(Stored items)

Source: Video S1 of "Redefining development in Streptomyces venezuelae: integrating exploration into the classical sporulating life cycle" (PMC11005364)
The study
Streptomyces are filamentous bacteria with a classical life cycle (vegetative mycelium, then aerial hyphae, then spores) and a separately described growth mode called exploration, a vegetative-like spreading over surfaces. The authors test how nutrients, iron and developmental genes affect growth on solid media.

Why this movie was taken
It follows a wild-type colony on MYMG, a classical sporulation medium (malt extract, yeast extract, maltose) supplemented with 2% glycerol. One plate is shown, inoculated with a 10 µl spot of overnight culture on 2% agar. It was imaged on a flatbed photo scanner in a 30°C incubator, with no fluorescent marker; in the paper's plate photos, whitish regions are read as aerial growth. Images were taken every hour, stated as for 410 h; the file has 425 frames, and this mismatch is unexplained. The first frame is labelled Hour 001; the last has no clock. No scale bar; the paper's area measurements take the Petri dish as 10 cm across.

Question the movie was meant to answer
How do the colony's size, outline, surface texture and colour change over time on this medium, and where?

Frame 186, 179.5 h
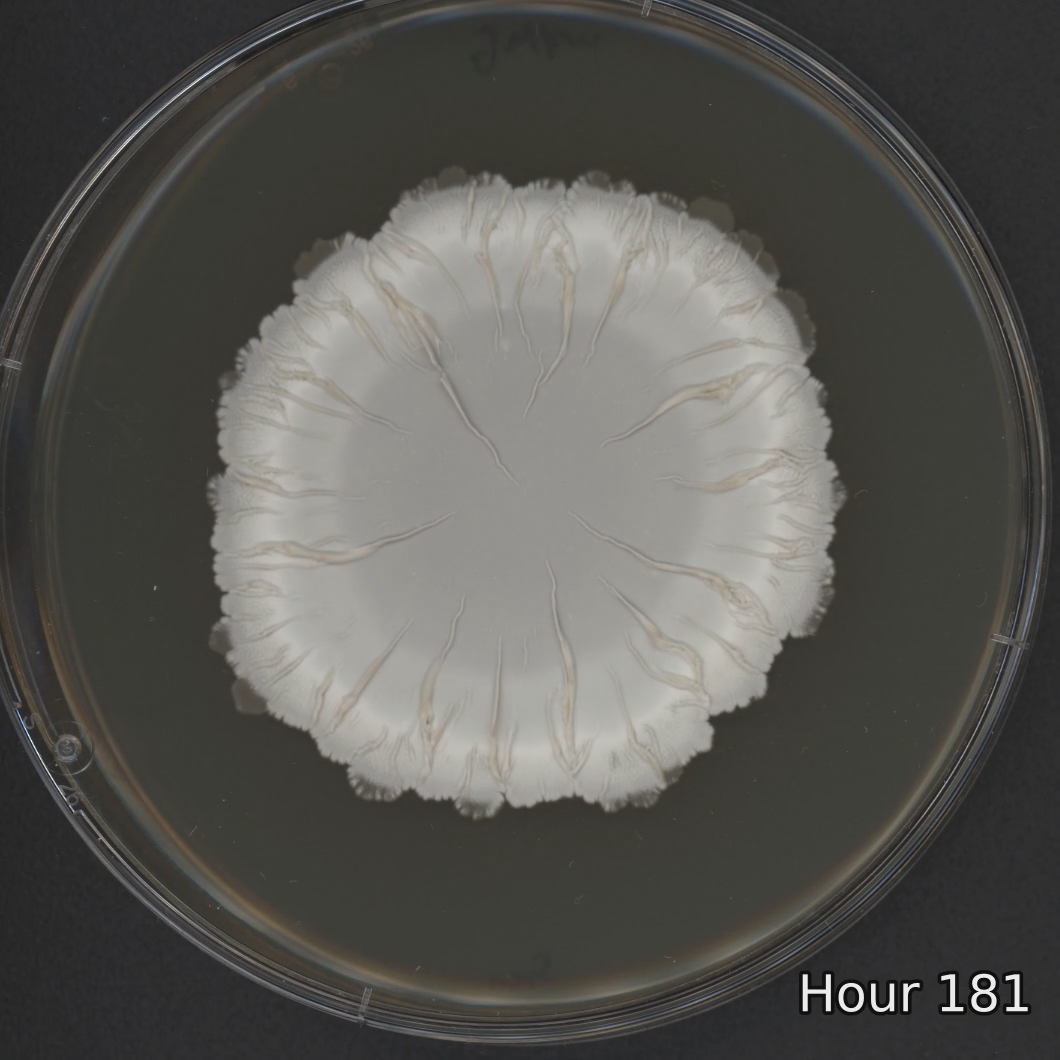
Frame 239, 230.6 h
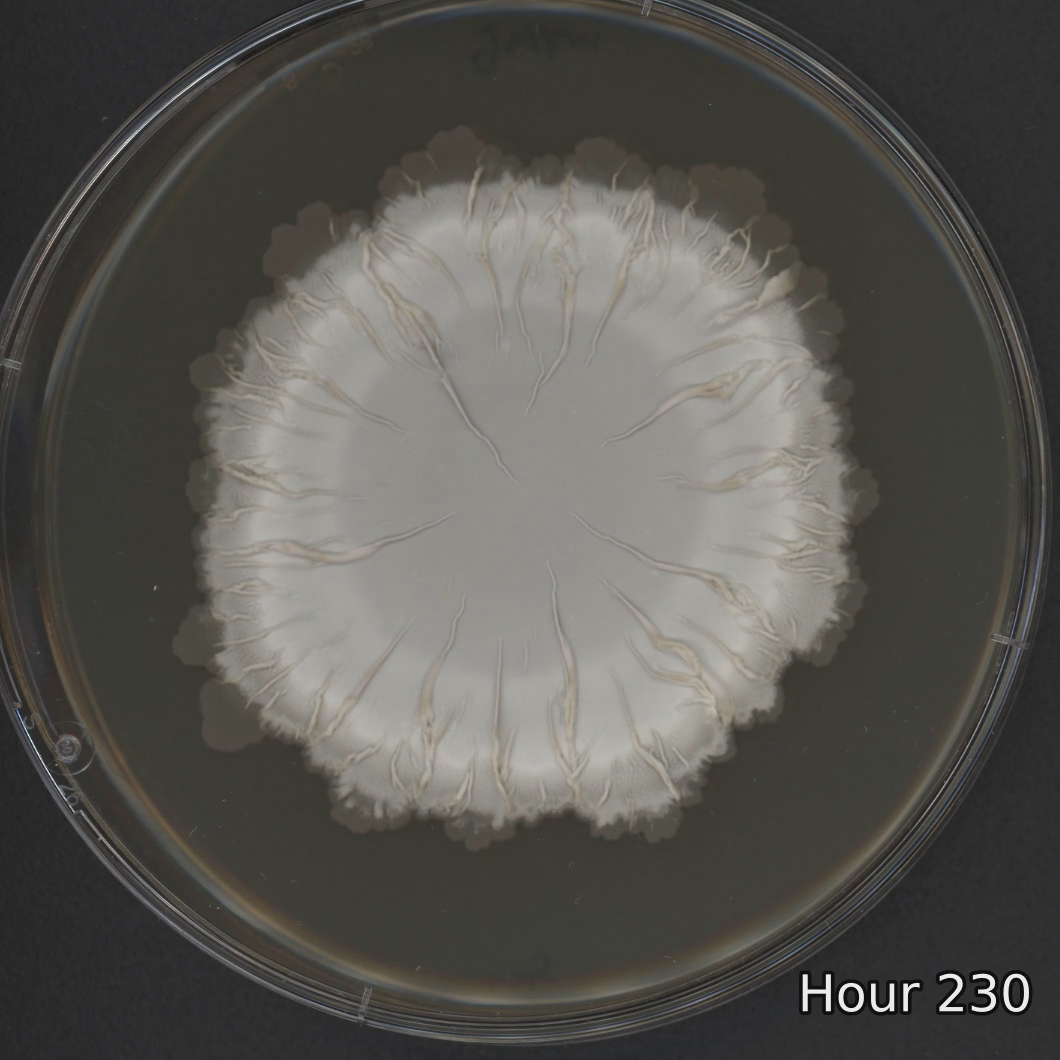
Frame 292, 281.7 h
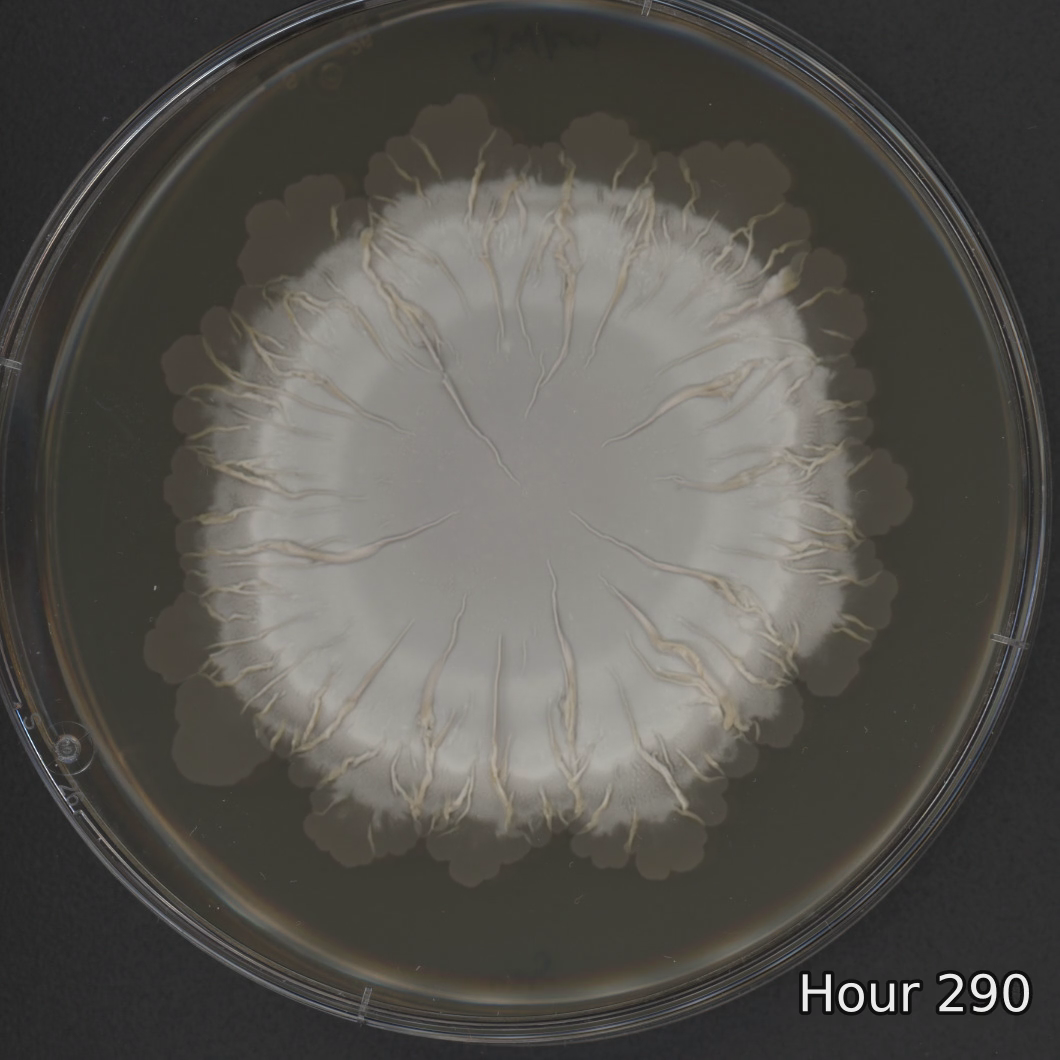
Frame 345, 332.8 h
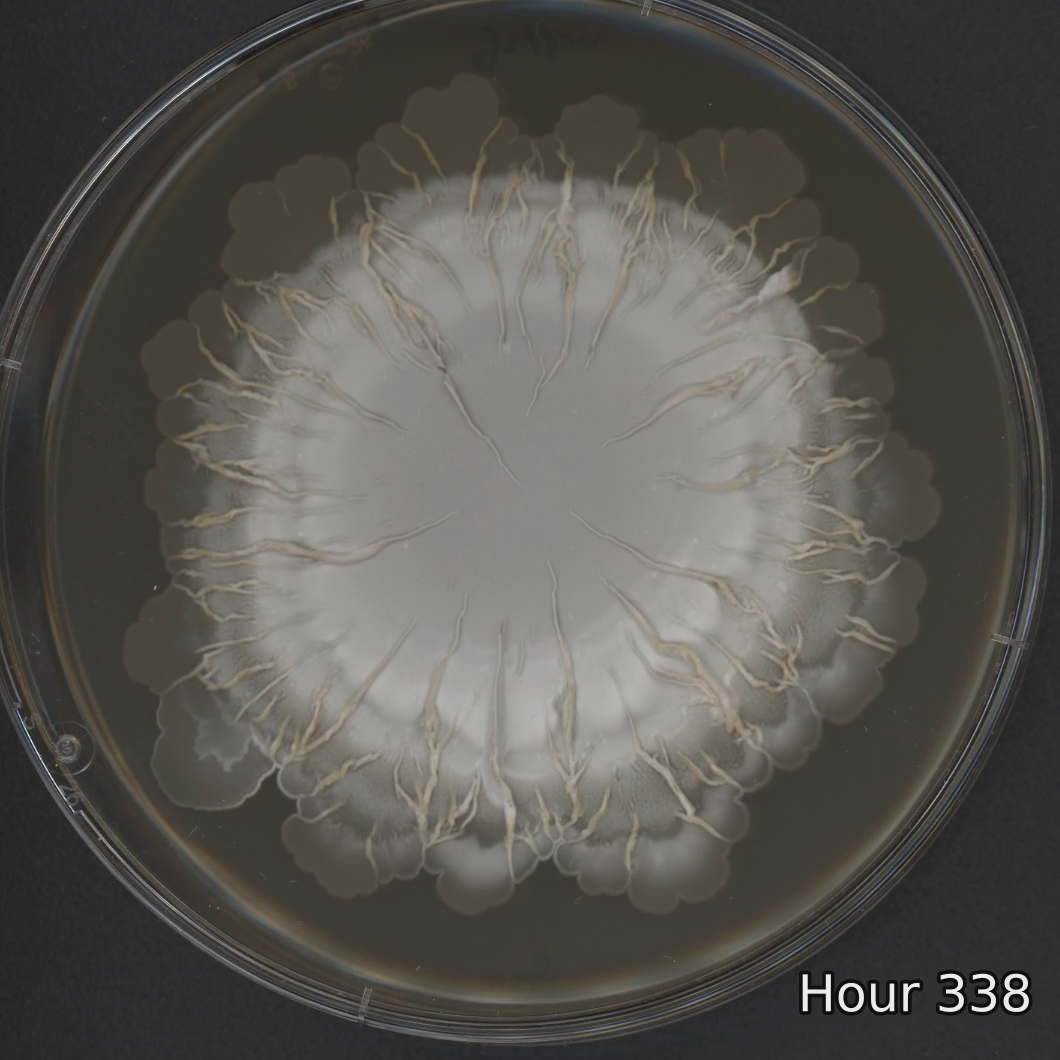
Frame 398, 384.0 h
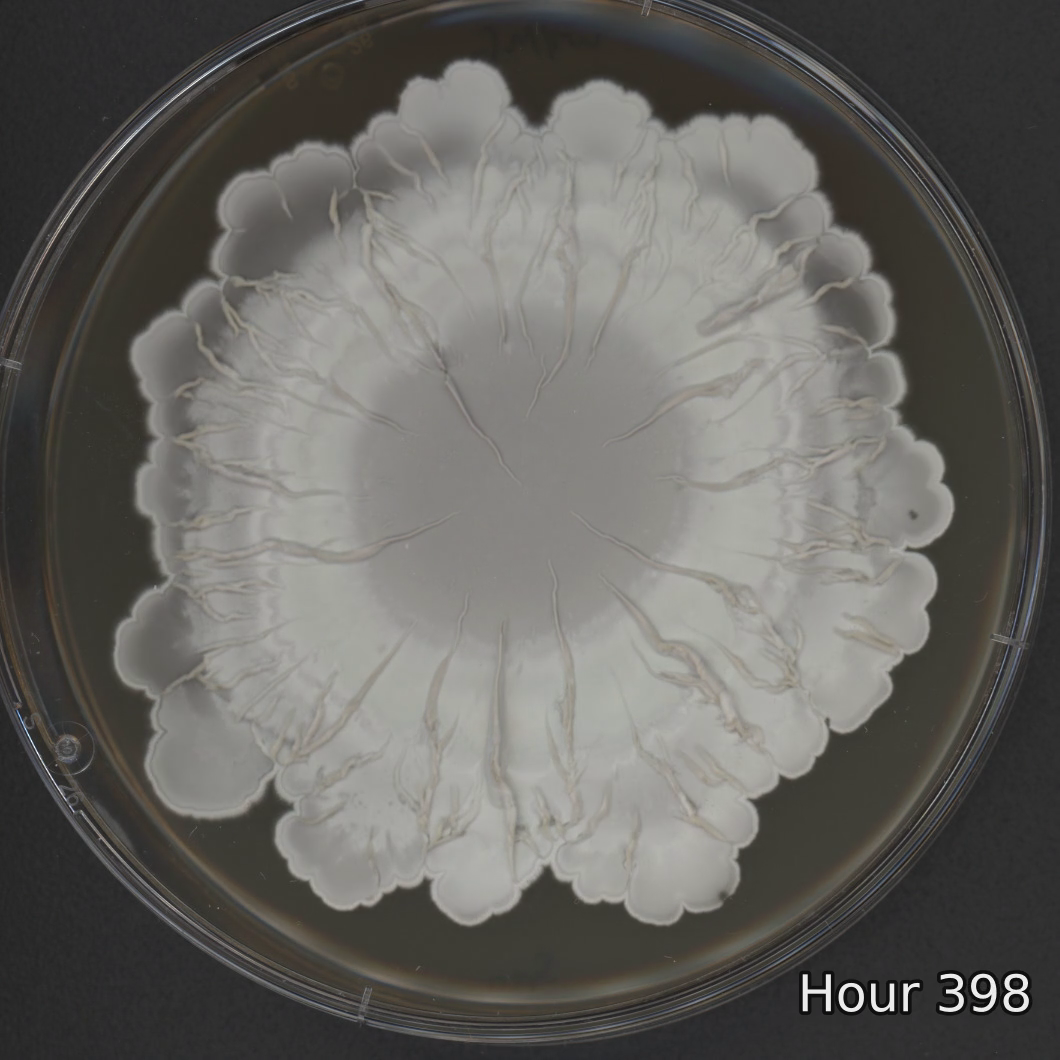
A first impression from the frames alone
Spreading and aerial development coexist in one wild-type colony: aerial front stalls while bare lobes keep advancing for over 100 h. Seen: the white front nearly catches the edge by about Hour 186, then stalls at about Hour 200. Bare, thin, rounded lobes keep advancing at a measured 0.05-0.08 mm/h and form a scalloped skirt, while the interior stays white and grey. Known: exploration is usually described as an alternative to the classical cycle; the notes cite about 0.09 mm/h for explorer cells. Inference: an already differentiated colony can release an exploration-like phase on a glycerol sporulation medium. The edge did not accelerate, so the new event is uncoupling of aerial growth from spread, not a burst of motility.

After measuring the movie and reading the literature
White growth pauses while bare lobes spread
In one bacterial colony on glycerol medium, the white zone of aerial growth almost stopped widening for about 70 hours or more while the bare edge kept creeping outward as lobes, a timing detail of the paper's own main finding that spreading and sporulation can happen together.

What cannot be tested here comes first: there is no second S. venezuelae time-lapse, no no-glycerol time-lapse of this species, and no look inside the lobes. Everything below about the stall is one colony.

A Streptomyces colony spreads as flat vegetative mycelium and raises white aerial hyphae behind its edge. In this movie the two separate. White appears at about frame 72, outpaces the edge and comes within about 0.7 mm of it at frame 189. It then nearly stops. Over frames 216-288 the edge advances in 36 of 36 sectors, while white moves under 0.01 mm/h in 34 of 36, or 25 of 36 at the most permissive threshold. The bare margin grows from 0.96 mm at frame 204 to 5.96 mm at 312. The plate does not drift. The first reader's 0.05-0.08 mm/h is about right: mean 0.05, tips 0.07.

What the task asks | Would you repeat the entries exactly, but with no pictures?

Task output |
Source: Video S1 of "Redefining development in Streptomyces venezuelae: integrating exploration into the classical sporulating life cycle" (PMC11005364)
The study
Streptomyces are filamentous bacteria with a classical life cycle (vegetative mycelium, then aerial hyphae, then spores) and a separately described growth mode called exploration, a vegetative-like spreading over surfaces. The authors test how nutrients, iron and developmental genes affect growth on solid media.

Why this movie was taken
It follows a wild-type colony on MYMG, a classical sporulation medium (malt extract, yeast extract, maltose) supplemented with 2% glycerol. One plate is shown, inoculated with a 10 µl spot of overnight culture on 2% agar. It was imaged on a flatbed photo scanner in a 30°C incubator, with no fluorescent marker; in the paper's plate photos, whitish regions are read as aerial growth. Images were taken every hour, stated as for 410 h; the file has 425 frames, and this mismatch is unexplained. The first frame is labelled Hour 001; the last has no clock. No scale bar; the paper's area measurements take the Petri dish as 10 cm across.

Question the movie was meant to answer
How do the colony's size, outline, surface texture and colour change over time on this medium, and where?

Frame 186, 179.5 h
Frame 239, 230.6 h
Frame 292, 281.7 h
Frame 345, 332.8 h
Frame 398, 384.0 h
A first impression from the frames alone
Spreading and aerial development coexist in one wild-type colony: aerial front stalls while bare lobes keep advancing for over 100 h. Seen: the white front nearly catches the edge by about Hour 186, then stalls at about Hour 200. Bare, thin, rounded lobes keep advancing at a measured 0.05-0.08 mm/h and form a scalloped skirt, while the interior stays white and grey. Known: exploration is usually described as an alternative to the classical cycle; the notes cite about 0.09 mm/h for explorer cells. Inference: an already differentiated colony can release an exploration-like phase on a glycerol sporulation medium. The edge did not accelerate, so the new event is uncoupling of aerial growth from spread, not a burst of motility.

After measuring the movie and reading the literature
White growth pauses while bare lobes spread
In one bacterial colony on glycerol medium, the white zone of aerial growth almost stopped widening for about 70 hours or more while the bare edge kept creeping outward as lobes, a timing detail of the paper's own main finding that spreading and sporulation can happen together.

What cannot be tested here comes first: there is no second S. venezuelae time-lapse, no no-glycerol time-lapse of this species, and no look inside the lobes. Everything below about the stall is one colony.

A Streptomyces colony spreads as flat vegetative mycelium and raises white aerial hyphae behind its edge. In this movie the two separate. White appears at about frame 72, outpaces the edge and comes within about 0.7 mm of it at frame 189. It then nearly stops. Over frames 216-288 the edge advances in 36 of 36 sectors, while white moves under 0.01 mm/h in 34 of 36, or 25 of 36 at the most permissive threshold. The bare margin grows from 0.96 mm at frame 204 to 5.96 mm at 312. The plate does not drift. The first reader's 0.05-0.08 mm/h is about right: mean 0.05, tips 0.07.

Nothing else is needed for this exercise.